が、そんなサシャの心配をダーシャは鼻で笑い飛ばした。
「そんなの気にしなくていいわ。だってヴルタはね、世界の幼生でもあるの。ヴラヌスには三段階の成長過程があるって言ったでしょう? ヴルタの次の三番目が本当の意味のヴラヌスなのよ。で、そうしてヴラヌスになったら、勝手にこの世界からいなくなっちゃうんだから」
「…………ええと、どういうこと?」
「そうね、このハルバーチュ大陸がある世界自体がね、そのヴラヌスの一体だと言ったら分かりやすいかしら。この世界で世間が天空神クラールなんて呼んでるモノが、まさにそれなんだけど」
「…………」
話が理解を置き去りにして、遥か彼方へ飛んでいってしまっている。
サシャは机に乗り出していた体をゆっくりと戻し、そのままストンと椅子に腰かけた。
「うーん、どう言えば分かりやすいのかしら。ヴルタ……ラビリンスは自分のまわりに何層もの独自の亜空間を作って、その奥に引きこもっているでしょう?」
「……うん、ラビリンスは確かにそうしてるって言えるかも」
「ヴラヌスはそれがもっと大規模になった感じ? 今私たちがいるこの世界がいい例よ。ここはクラールと呼ばれているヴラヌスの個体、それが作った大掛かりな亜空間なの」
そこから続けられたダーシャの説明によれば、大陸各地にあるラビリンスは、この世界そのものであるクラールが自身の胎内で育てている、言ってみれば世界の子供のようなものらしい。

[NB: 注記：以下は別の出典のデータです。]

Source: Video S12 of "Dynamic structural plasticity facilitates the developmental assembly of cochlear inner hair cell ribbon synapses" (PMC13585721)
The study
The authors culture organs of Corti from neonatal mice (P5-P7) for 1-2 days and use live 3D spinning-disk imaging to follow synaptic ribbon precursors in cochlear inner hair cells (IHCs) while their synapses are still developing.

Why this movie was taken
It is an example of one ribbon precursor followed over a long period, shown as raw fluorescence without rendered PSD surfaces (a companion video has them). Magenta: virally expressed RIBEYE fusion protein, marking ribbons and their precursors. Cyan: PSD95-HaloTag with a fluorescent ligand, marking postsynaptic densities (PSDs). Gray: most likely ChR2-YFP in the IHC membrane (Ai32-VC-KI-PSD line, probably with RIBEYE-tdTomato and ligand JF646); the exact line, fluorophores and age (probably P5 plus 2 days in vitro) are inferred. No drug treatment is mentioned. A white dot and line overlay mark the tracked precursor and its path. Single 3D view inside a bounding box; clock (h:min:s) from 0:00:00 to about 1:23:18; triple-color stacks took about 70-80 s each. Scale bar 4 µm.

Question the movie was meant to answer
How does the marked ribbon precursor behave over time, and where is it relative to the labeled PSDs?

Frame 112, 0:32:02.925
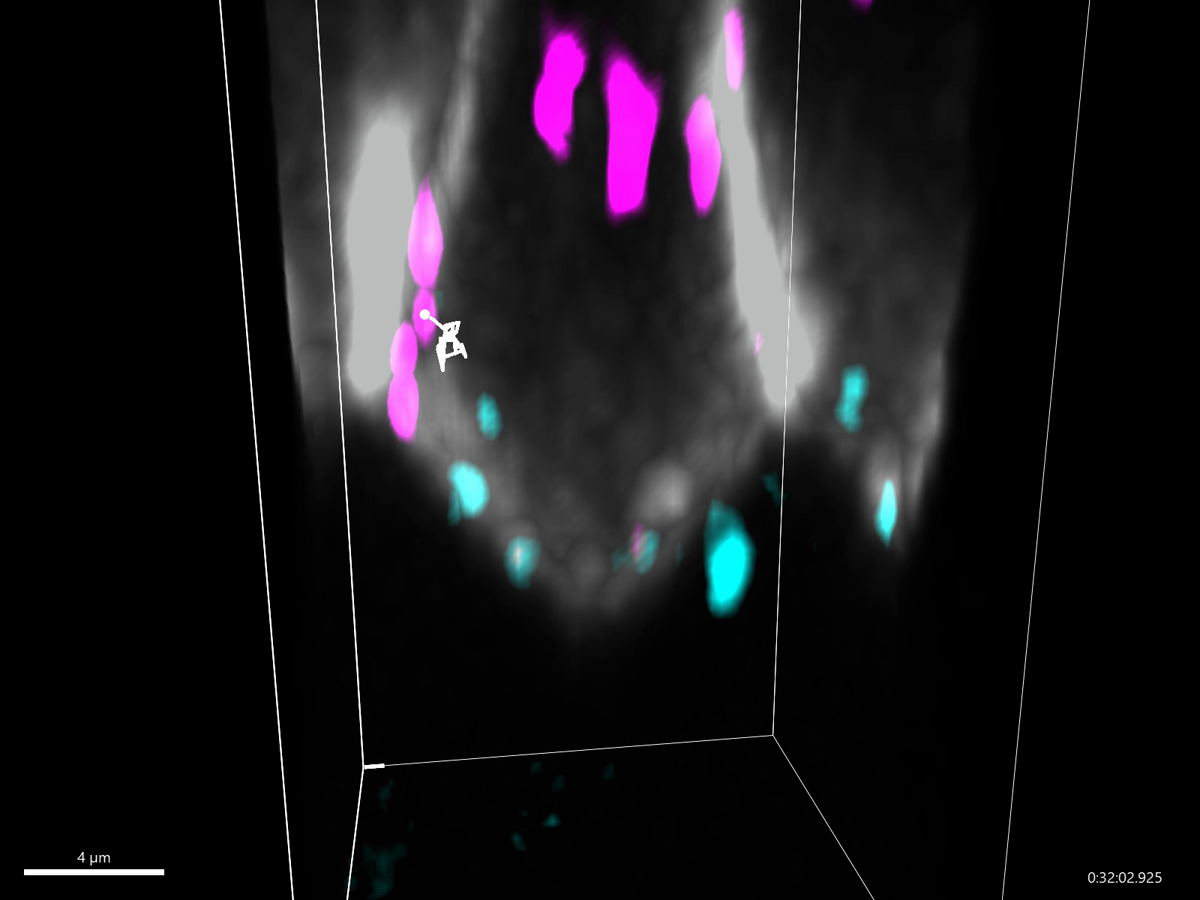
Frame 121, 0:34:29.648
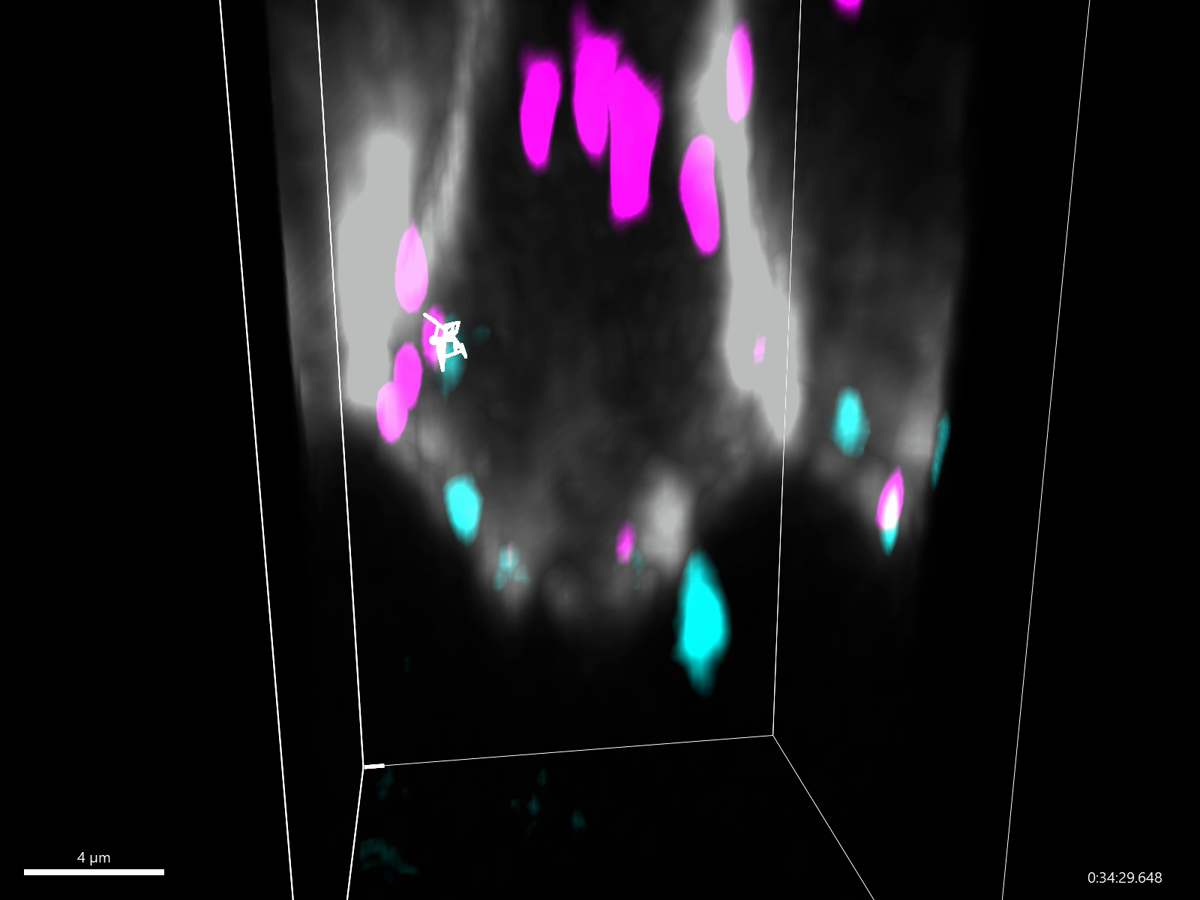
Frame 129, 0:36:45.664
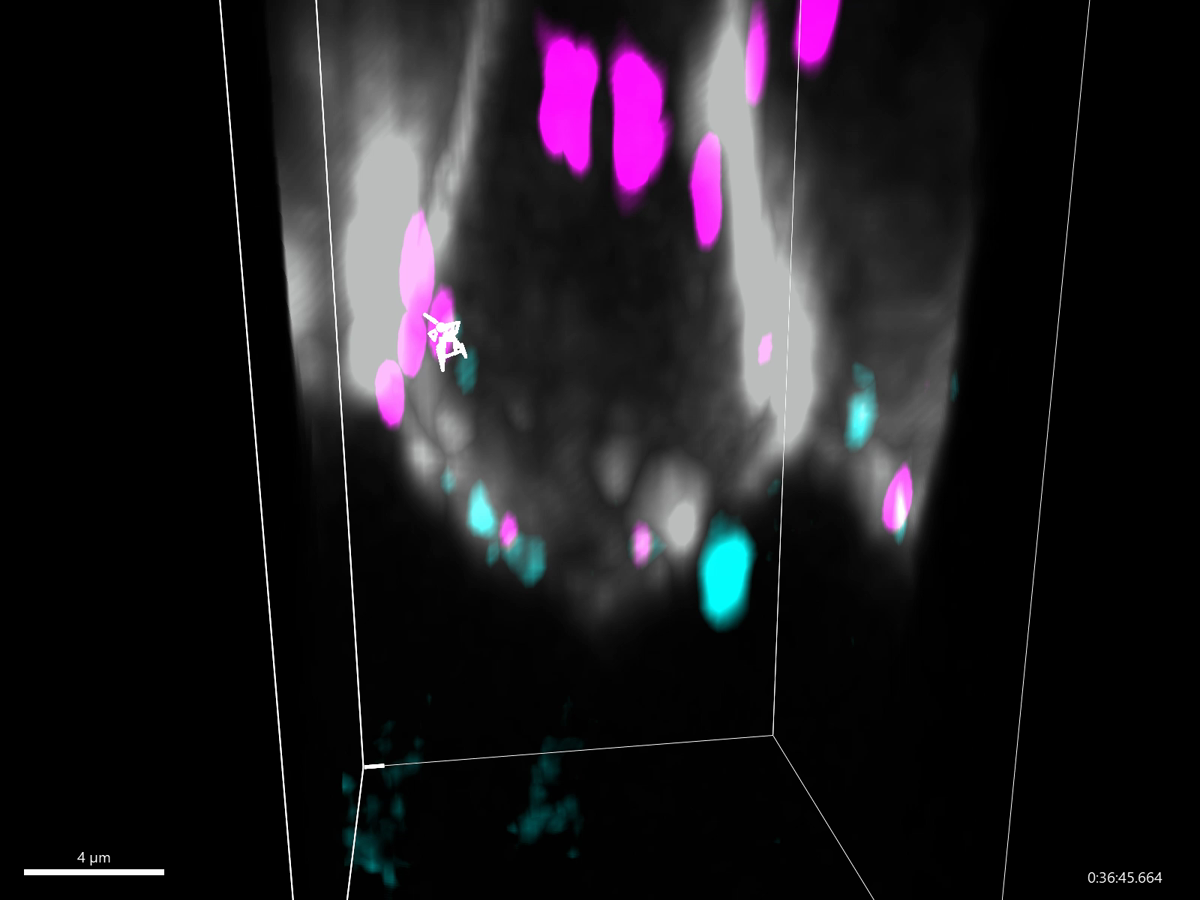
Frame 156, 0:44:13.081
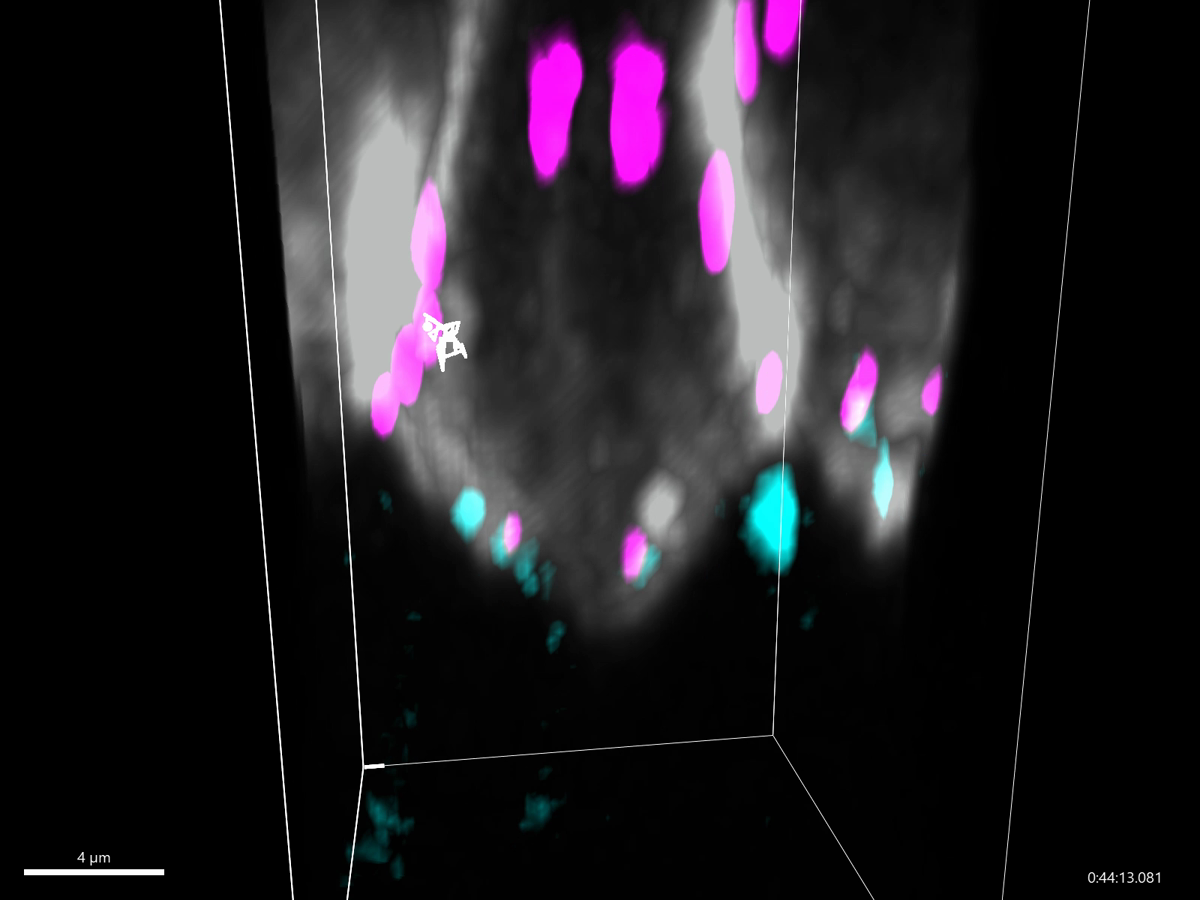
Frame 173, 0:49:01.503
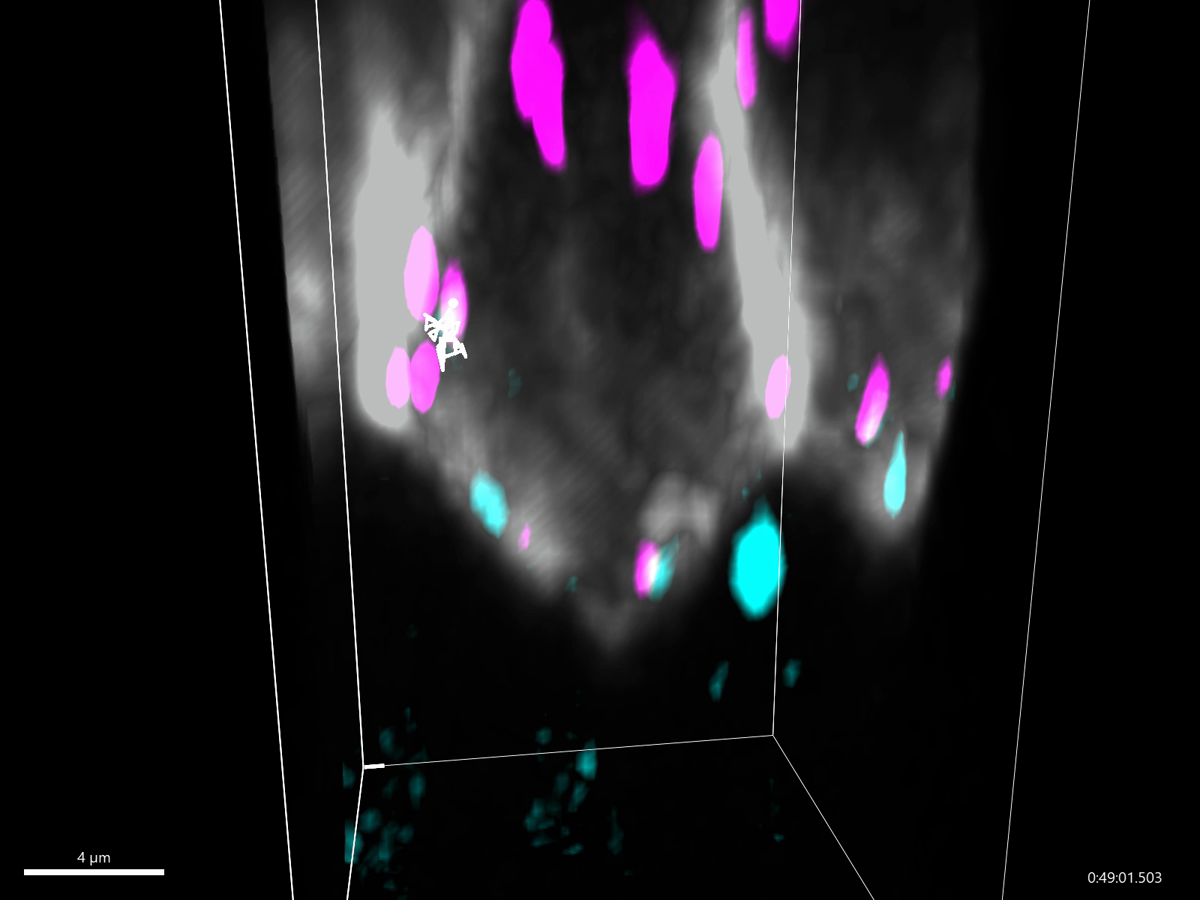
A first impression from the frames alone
The precursor pauses mid-route where PSD95 signal recurs before and after its passage. A faint PSD95 speck or strand appears repeatedly about 1-2 µm basal and inward of the cage (frames 112, 163-196, 231). It becomes a patch bordering the precursor during its slow phase (frame 255), and is seen near or on the drawn path again after the precursor has gone (frames 274-300). The slow phase of the run (about frames 240-255) falls beside this zone. A PSD is postsynaptic and must lie outside the hair cell, so the path may follow the front or back basolateral membrane beneath an afferent branch and not cross the cytoplasm. Inference: this could be an intermediate postsynaptic site that briefly captures the precursor, or an afferent neurite that parallels its route.

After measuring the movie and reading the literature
Ribbon slowdown en route not tied to PSD95
In one mouse hair cell, one synapse-building particle jumped once and then moved more slowly, and although postsynaptic label showed up beside its path, the slowest step came when that label was 0.8-1.3 µm away, so a stopover synapse is not demonstrated.

The decisive test, 3D distance from precursor to PSD95 and membrane, cannot be run on this rendered movie. What follows is one run, in one cell, in projection.

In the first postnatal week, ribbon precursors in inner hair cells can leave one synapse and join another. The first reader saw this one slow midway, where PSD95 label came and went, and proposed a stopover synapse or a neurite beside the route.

それぞれが独自の亜空間を持っていて、歳月と共にゆっくりとそれを成長させている。そうやって母なるクラールの亜空間――つまりはこの世界――の中で成長をしていって、やがて外に出て新たな世界を形成していく。
それがヴラヌスという種族、世間の呼び名を借りれば「天空神」という種族の生態なのよ。
そうダーシャは断言した。
「けどね、今私たちが現実に住んでいるのは、この世界よ。何千何万という人が暮らしている、父さんや母さんが愛したこの世界なの。クラールは確かにこの世界という空間を創ったけど、それだけ。子であるヴルタもそこに勝手に寄生して、勝手に自分の都合で外に出ていってしまう存在。それにね、そんなヴラヌスは種族として何を糧にしていると思う?」
「何を糧に? ……なんか話が大きすぎて良く分からないよ」
「それはね、人の命よ」
さらりと口にされたその言葉に、サシャは目を見開いて絶句した。
「――今日は私、【ゾーン】を使ったでしょう? 領域化した空間の中で死んだものの命から力を貰えるアレは、ある程度成長したヴラヌス特有の能力なの」
「……そういえば、シルヴィエが言ってたかも。ラビリンスに転移スフィアやら帰還の宝珠やらの便利なものがあるのは、呼び込んだ探索者の命をそのラビリンスが喰らうため。そんな説があるって」
「そう、昔から言われているそれは真実ね。ラビリンスはそうやって探索者をおびき寄せ、自分の亜空間の中で死んだ人間から【ゾーン】を使ってその生命を啜っているってわけ。ラビリンス内の果樹も魔鉱石もみんな、人間をおびき寄せるための餌なのよ。つまりヴラヌスという種族からみれば」
「……種族からみれば?」
恐々とした囁きで続きを尋ねるサシャに、ダーシャは忌々しそうに眉をしかめてこう答えた。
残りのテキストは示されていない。